Recently, our hadoop cluster running mapr 5.2 has been throwing an error that only seems to affect large files in HDFS. When the primary account (that is running all the mapr services) interacts with a large file, it works fine. When any other account tries to, though, we get an error like the following:
$ hdfs -get <large file>
2020-04-16 12:09:20,5178 ERROR Client fs/client/fileclient/cc/client.cc:5062 Thread: 602 Read failed for file <large file>, error Invalid argument(22), off 65536 len 65536 for fid 4212.137.132072
20/04/16 12:09:20 ERROR fs.Inode: Marking failure for: <large file>, error: Input/output error
20/04/16 12:09:20 ERROR fs.Inode: Throwing exception for: <large file>, error: Input/output error get: 2070.1218926.8072252 <large file> (Input/output error)
Note this happens for pretty much any larger file, but smaller files don't seem to be affected, even if they've been replicated through HDFS.

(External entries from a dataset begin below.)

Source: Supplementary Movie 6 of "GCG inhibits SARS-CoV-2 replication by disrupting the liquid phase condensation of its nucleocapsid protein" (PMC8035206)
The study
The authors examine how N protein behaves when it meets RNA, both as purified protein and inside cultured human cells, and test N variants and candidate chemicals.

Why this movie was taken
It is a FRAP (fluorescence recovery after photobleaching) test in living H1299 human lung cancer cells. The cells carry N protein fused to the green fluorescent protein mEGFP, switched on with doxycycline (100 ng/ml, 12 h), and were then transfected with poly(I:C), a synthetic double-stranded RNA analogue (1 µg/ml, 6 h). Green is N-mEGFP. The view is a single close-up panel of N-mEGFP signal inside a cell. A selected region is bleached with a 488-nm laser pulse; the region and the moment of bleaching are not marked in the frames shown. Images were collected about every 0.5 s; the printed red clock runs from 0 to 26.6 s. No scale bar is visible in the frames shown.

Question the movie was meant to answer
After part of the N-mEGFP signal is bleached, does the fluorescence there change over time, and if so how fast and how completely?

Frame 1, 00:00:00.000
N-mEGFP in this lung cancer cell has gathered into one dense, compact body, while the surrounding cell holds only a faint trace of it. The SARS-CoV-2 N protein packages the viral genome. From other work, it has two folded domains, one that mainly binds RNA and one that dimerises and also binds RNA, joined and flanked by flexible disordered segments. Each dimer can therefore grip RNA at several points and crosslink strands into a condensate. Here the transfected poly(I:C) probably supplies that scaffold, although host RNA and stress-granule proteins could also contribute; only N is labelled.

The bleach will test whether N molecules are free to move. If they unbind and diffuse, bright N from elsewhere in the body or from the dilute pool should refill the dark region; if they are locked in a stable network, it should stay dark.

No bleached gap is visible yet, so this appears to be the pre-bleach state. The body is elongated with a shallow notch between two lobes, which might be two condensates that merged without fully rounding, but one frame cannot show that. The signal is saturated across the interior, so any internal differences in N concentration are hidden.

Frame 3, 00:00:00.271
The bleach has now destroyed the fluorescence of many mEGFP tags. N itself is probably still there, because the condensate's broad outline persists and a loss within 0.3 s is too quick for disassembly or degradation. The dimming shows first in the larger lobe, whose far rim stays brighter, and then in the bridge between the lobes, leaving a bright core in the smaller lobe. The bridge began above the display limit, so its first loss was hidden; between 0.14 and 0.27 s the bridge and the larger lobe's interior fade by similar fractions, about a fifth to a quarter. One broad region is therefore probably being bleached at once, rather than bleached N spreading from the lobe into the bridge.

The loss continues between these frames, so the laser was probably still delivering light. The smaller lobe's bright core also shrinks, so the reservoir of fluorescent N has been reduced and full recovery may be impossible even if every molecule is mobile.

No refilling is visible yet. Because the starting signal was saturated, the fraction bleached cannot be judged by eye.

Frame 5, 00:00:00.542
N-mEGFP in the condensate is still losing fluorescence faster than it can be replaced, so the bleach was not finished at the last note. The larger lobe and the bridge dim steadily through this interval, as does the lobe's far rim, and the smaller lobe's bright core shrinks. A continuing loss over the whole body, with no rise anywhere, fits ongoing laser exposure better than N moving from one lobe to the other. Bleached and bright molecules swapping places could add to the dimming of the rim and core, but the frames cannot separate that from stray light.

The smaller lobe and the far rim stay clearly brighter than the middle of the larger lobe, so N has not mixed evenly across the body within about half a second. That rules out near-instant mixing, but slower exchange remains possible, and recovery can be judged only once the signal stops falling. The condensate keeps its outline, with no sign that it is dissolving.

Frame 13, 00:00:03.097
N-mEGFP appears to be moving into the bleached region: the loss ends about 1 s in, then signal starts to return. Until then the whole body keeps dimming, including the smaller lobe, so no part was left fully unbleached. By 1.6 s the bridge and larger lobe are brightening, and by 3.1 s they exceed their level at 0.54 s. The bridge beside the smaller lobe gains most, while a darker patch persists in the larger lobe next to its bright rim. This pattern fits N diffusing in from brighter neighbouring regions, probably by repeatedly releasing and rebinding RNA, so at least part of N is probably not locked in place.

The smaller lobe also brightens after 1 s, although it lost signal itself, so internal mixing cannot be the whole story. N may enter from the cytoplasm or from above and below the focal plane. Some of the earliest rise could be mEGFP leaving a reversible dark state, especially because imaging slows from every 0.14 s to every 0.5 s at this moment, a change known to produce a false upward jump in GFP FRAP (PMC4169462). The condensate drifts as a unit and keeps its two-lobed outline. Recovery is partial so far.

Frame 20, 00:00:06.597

Every time this error pops up, I also see a corresponding error in mfs.log-3:
2020-04-16 11:55:53,0963 ERROR MapServerFile clishm.cc:157 shmat failed for shmid 1769111589, errno 13, trying again
2020-04-16 11:55:53,0963 ERROR MapServerFile clishm.cc:163 shmat failed 2nd time for shmid 1769111589, errno 13
2020-04-16 11:55:53,0963 ERROR FileServer fileserver.cc:3837 192.168.30.21:38254 shmat failed on shmid: 1769111589
Interestingly, if I try to copy the same file to local disk on a data node, instead of the name node, it works without any issue. My original thought was that this was a permissions issue (since it works fine for the one account and not the others), but I checked uid and gid on all nodes and they are the same, so the fact that this works on a data node but not the name node tells me it's a name node issue. But I'm unsure how to proceed in debugging this.